Dataset items:
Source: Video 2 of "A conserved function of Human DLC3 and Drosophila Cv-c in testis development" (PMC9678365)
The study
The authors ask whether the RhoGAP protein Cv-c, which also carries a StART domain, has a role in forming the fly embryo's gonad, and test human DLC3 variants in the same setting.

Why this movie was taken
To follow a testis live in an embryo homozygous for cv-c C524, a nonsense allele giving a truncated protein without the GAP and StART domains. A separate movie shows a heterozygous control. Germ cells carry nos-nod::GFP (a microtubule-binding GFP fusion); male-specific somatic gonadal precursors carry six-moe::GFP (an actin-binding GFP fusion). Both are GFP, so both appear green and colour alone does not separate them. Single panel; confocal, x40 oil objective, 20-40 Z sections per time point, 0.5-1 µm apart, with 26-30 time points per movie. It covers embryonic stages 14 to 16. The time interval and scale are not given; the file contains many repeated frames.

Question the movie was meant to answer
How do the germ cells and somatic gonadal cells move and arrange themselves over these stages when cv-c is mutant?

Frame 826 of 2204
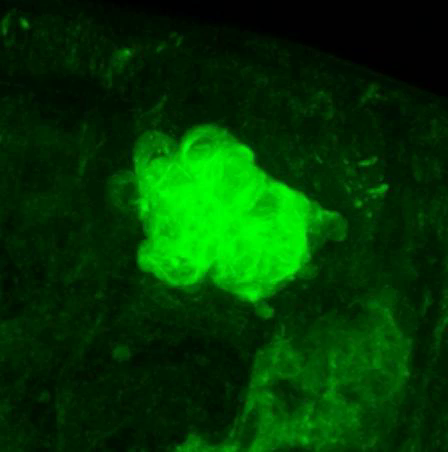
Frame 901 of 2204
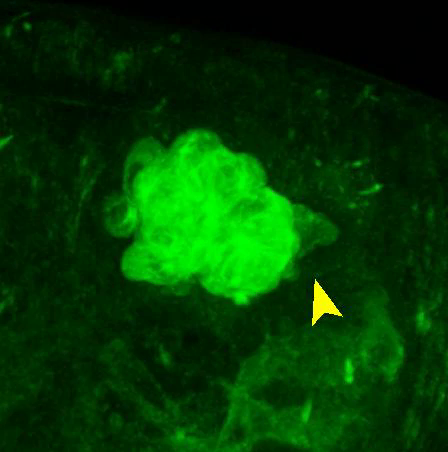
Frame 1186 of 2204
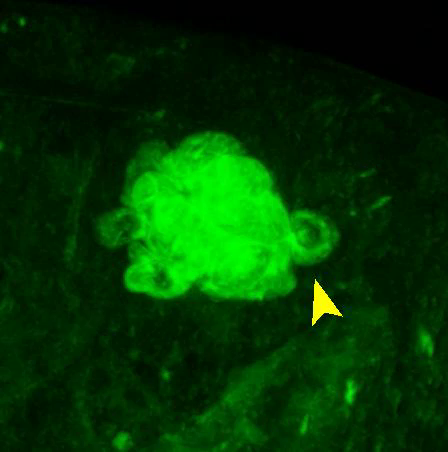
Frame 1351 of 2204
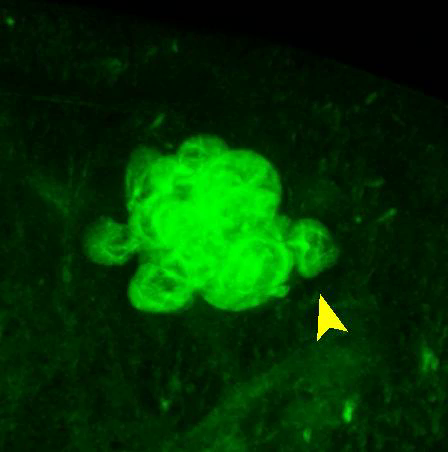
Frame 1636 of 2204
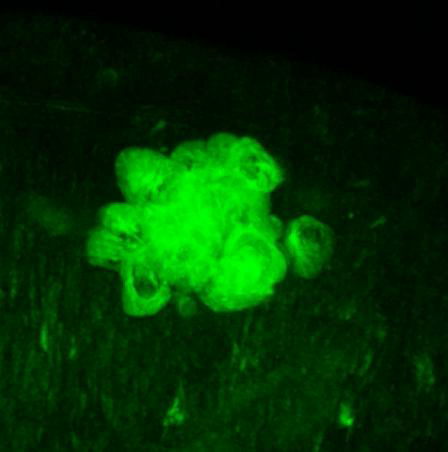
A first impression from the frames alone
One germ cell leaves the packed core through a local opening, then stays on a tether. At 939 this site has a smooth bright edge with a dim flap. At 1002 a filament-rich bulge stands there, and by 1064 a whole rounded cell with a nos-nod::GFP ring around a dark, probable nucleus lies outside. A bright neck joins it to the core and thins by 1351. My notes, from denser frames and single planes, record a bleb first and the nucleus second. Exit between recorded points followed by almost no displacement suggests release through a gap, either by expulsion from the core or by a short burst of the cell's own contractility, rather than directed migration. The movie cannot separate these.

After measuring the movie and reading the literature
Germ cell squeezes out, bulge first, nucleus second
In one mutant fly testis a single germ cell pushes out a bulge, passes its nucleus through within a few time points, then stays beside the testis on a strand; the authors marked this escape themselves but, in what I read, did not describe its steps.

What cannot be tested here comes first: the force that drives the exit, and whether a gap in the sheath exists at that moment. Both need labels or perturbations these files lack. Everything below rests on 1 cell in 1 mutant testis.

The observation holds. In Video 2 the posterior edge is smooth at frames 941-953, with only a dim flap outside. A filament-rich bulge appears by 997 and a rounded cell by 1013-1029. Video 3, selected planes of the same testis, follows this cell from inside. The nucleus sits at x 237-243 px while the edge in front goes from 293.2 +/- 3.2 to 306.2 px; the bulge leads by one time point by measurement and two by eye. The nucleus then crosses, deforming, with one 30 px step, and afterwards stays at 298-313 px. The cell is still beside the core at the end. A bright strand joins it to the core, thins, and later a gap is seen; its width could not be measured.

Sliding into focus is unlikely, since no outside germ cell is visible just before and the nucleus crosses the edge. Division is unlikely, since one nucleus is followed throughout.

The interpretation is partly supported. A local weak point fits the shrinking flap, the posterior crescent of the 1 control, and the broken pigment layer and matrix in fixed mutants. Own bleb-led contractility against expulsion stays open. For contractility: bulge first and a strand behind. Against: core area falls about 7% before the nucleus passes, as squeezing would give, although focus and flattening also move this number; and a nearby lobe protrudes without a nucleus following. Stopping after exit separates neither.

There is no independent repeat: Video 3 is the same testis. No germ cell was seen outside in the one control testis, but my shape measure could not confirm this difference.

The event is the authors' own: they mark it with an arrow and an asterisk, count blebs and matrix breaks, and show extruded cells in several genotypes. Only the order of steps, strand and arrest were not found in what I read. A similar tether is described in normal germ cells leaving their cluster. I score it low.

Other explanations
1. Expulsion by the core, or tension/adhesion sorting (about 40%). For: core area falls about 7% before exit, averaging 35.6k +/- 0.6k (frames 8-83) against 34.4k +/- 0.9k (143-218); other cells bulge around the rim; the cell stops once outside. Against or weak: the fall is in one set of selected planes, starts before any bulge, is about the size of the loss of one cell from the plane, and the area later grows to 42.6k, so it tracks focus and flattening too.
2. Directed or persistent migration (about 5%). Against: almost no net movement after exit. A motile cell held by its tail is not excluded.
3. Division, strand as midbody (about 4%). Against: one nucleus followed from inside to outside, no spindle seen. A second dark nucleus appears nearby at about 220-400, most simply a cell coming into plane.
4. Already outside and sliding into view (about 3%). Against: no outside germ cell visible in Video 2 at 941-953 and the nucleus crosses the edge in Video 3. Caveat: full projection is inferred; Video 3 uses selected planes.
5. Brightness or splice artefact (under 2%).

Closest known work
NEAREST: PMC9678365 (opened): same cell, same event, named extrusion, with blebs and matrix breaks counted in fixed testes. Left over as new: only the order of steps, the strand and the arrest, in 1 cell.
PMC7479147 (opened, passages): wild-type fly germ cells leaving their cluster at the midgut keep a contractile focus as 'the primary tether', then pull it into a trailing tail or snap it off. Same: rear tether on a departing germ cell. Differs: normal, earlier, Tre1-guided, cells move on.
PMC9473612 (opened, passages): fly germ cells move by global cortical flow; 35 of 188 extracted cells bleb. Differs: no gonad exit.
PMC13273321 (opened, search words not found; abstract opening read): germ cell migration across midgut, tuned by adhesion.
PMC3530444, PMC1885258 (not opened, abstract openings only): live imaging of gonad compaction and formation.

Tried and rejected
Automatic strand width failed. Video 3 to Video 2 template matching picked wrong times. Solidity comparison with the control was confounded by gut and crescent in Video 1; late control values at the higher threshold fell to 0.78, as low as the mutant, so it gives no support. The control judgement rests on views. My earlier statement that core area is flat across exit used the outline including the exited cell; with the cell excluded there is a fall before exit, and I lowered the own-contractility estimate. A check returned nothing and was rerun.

---

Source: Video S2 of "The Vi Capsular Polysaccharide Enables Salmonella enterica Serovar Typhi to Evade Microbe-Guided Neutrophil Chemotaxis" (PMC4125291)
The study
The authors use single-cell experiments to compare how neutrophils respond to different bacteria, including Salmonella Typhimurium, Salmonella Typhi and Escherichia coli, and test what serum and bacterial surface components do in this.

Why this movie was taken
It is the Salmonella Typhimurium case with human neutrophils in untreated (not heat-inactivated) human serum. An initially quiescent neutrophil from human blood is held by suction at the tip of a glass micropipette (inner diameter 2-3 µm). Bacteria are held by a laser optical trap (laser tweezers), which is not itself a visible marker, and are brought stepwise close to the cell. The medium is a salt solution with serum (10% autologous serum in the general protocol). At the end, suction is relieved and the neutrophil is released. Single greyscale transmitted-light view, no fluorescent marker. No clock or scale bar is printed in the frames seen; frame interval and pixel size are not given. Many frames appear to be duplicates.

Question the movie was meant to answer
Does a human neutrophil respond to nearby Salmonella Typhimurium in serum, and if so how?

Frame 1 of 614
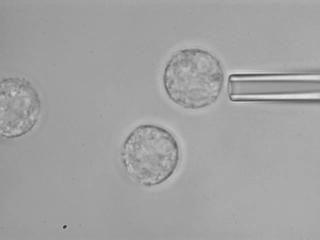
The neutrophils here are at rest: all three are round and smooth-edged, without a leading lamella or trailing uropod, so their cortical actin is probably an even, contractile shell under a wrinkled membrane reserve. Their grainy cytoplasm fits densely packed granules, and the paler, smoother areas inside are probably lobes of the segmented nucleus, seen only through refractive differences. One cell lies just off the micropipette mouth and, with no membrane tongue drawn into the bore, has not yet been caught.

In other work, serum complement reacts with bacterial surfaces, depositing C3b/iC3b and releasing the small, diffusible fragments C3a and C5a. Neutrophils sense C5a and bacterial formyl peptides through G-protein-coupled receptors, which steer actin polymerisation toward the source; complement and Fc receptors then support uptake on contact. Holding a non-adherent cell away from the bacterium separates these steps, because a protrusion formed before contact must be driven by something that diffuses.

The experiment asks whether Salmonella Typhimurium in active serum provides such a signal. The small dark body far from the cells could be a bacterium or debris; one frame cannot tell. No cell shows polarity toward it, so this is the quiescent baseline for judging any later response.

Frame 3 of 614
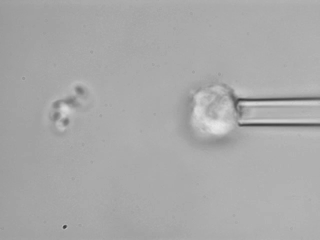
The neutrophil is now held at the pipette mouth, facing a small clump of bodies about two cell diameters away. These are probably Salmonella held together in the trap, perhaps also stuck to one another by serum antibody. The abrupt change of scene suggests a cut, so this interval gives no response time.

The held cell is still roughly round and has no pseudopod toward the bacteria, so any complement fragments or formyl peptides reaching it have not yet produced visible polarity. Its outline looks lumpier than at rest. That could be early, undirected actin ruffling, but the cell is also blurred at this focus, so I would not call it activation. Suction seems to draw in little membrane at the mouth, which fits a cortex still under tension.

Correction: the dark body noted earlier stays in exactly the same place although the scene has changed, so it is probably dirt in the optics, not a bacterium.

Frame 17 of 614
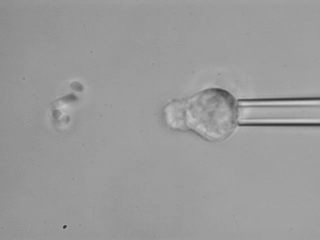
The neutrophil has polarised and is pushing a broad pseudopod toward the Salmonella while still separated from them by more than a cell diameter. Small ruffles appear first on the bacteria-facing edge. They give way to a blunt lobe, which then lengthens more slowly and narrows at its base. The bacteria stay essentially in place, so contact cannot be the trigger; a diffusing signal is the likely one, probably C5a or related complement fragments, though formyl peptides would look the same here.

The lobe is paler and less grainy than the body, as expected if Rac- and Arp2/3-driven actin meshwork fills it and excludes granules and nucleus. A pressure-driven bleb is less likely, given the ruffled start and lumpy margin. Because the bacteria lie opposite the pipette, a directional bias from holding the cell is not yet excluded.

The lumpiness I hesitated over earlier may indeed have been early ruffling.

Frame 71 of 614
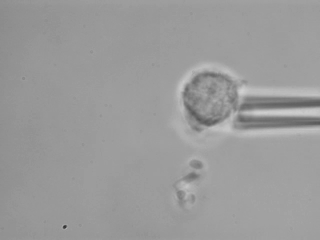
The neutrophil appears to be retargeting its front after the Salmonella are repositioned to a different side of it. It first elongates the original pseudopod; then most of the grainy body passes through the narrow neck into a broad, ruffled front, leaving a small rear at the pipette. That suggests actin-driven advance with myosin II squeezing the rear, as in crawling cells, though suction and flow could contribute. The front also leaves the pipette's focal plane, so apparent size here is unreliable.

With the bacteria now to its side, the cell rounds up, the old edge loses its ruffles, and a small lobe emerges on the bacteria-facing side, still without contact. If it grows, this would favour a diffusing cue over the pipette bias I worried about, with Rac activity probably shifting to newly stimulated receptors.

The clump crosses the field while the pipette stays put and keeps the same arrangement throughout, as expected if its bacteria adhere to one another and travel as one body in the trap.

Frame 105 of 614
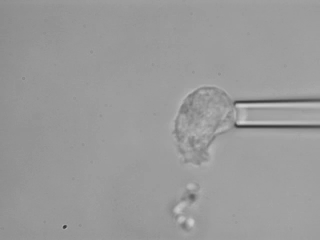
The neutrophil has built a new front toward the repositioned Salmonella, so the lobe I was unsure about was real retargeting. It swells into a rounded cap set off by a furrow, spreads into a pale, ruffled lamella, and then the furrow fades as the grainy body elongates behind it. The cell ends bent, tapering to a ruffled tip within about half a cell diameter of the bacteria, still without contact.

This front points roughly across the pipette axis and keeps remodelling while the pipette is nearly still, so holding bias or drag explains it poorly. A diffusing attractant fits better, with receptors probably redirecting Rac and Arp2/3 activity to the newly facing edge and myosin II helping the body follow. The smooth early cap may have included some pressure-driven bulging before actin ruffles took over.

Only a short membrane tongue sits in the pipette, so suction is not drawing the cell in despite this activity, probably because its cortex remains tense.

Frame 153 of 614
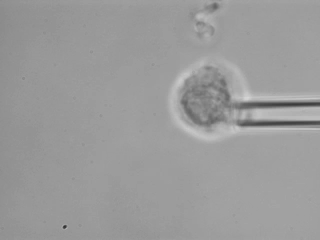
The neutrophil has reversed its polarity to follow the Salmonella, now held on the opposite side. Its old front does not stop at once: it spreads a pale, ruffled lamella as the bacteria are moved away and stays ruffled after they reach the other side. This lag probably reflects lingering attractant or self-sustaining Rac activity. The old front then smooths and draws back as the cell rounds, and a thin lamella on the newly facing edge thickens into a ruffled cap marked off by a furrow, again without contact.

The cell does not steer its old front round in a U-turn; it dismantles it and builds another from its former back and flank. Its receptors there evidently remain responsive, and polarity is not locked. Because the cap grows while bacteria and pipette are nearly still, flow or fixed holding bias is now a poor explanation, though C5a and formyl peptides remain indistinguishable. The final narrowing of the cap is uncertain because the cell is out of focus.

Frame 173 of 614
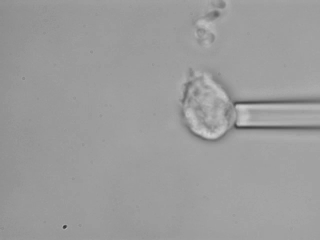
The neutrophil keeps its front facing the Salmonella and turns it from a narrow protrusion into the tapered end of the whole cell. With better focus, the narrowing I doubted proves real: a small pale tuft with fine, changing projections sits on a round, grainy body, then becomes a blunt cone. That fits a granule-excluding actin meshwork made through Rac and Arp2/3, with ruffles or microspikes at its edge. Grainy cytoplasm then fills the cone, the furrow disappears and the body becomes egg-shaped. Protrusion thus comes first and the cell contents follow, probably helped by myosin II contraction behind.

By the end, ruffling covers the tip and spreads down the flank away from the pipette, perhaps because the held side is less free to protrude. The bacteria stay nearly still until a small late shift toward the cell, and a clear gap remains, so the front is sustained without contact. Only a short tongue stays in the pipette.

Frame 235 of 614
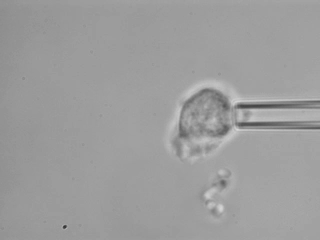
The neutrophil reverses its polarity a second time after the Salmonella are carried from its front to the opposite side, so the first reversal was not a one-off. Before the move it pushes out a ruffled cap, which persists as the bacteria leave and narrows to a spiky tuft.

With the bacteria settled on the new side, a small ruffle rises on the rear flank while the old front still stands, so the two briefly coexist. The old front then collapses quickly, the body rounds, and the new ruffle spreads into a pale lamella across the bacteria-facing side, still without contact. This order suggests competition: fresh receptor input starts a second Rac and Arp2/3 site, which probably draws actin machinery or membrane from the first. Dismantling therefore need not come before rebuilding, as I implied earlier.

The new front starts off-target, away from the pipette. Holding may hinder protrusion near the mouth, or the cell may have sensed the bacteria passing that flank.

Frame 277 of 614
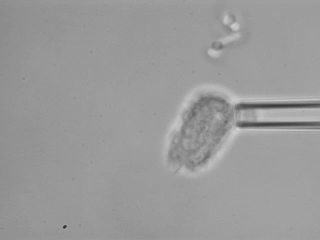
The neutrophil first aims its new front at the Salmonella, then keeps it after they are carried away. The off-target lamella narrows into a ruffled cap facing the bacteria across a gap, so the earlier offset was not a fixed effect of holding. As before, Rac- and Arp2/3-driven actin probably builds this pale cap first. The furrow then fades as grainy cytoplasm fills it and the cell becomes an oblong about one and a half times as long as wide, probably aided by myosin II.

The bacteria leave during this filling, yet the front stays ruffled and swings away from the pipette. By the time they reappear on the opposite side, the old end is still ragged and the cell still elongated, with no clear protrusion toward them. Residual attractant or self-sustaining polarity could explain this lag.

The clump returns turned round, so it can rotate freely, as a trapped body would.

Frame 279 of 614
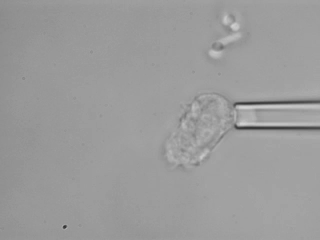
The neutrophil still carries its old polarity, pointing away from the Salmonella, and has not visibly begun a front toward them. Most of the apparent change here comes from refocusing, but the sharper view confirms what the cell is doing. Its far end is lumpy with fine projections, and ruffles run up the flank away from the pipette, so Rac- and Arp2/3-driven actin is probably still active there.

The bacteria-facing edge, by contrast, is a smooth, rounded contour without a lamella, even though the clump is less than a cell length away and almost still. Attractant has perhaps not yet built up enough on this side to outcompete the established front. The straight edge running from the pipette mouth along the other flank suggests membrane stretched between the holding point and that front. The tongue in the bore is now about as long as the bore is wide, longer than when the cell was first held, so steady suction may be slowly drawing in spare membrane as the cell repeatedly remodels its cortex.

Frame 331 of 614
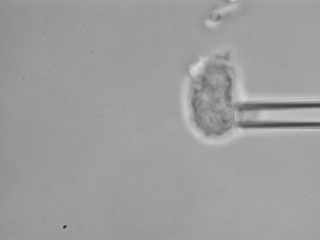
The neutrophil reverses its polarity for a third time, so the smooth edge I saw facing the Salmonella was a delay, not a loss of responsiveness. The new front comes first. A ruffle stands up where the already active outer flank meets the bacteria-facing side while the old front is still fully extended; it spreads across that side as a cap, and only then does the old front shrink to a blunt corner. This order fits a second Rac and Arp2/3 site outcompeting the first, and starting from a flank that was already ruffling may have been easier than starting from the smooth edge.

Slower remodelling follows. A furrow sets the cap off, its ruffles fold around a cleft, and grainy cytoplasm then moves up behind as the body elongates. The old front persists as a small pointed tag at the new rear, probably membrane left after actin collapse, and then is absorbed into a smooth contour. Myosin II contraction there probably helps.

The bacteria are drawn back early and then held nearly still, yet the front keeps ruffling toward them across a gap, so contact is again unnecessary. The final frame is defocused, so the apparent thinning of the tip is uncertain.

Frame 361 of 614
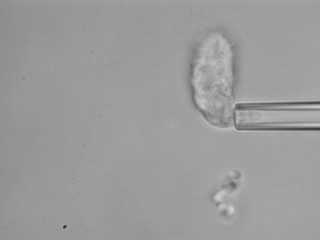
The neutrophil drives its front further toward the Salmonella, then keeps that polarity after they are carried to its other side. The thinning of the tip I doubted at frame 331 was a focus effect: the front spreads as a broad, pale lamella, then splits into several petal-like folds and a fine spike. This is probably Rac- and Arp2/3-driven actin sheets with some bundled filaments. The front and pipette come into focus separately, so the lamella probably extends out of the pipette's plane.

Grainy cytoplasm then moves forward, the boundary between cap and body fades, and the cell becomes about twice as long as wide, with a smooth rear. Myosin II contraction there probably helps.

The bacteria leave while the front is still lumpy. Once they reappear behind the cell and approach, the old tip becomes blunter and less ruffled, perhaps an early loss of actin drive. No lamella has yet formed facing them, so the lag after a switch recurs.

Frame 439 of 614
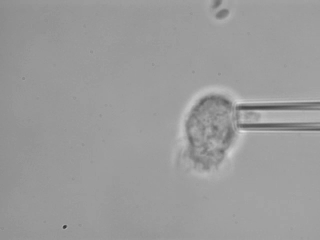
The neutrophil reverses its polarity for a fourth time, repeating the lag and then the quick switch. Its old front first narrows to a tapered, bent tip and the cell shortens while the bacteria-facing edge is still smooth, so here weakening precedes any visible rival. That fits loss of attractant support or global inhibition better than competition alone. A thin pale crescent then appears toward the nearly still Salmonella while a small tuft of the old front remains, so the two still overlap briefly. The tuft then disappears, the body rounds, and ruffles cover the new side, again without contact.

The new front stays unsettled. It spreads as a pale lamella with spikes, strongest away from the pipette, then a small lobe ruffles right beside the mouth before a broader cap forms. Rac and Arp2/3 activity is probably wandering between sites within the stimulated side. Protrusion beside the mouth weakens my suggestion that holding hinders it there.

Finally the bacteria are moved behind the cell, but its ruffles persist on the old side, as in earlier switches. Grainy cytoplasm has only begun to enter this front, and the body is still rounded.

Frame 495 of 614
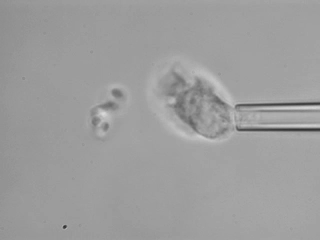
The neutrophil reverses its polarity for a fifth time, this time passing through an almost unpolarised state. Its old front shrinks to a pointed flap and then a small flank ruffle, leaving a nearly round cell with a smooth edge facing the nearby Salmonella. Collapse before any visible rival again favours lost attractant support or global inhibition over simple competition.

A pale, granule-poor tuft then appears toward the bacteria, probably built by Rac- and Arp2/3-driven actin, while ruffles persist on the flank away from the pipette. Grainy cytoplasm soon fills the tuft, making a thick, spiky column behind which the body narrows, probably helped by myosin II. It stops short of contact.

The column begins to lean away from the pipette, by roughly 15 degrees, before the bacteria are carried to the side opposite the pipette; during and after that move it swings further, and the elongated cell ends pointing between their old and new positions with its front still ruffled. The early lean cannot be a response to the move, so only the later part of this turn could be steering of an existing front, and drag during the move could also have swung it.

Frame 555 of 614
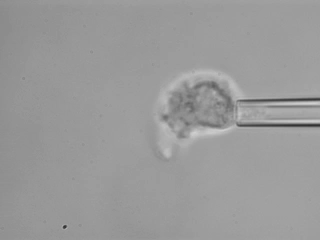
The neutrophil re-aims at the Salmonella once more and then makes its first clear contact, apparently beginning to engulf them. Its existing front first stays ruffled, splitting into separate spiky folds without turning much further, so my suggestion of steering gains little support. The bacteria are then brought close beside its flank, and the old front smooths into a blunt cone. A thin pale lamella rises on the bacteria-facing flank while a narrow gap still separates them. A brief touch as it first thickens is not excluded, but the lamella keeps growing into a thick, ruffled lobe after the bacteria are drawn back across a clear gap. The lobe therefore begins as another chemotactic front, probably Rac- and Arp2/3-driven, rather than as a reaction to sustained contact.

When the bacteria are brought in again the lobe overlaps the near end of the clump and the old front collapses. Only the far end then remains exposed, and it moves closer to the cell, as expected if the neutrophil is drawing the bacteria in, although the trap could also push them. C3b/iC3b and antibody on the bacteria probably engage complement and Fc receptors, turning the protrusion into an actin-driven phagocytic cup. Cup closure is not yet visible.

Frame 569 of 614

* [PROBLEM REQUIREMENTS]
Take only the lines above from the one that has "The authors ask" through the one that has "Frame 901 of 2204" and reproduce them exactly, omitting any pictures.

* [OUTPUT OF THE TASK]
The authors ask whether the RhoGAP protein Cv-c, which also carries a StART domain, has a role in forming the fly embryo's gonad, and test human DLC3 variants in the same setting.

Why this movie was taken
To follow a testis live in an embryo homozygous for cv-c C524, a nonsense allele giving a truncated protein without the GAP and StART domains. A separate movie shows a heterozygous control. Germ cells carry nos-nod::GFP (a microtubule-binding GFP fusion); male-specific somatic gonadal precursors carry six-moe::GFP (an actin-binding GFP fusion). Both are GFP, so both appear green and colour alone does not separate them. Single panel; confocal, x40 oil objective, 20-40 Z sections per time point, 0.5-1 µm apart, with 26-30 time points per movie. It covers embryonic stages 14 to 16. The time interval and scale are not given; the file contains many repeated frames.

Question the movie was meant to answer
How do the germ cells and somatic gonadal cells move and arrange themselves over these stages when cv-c is mutant?

Frame 826 of 2204
Frame 901 of 2204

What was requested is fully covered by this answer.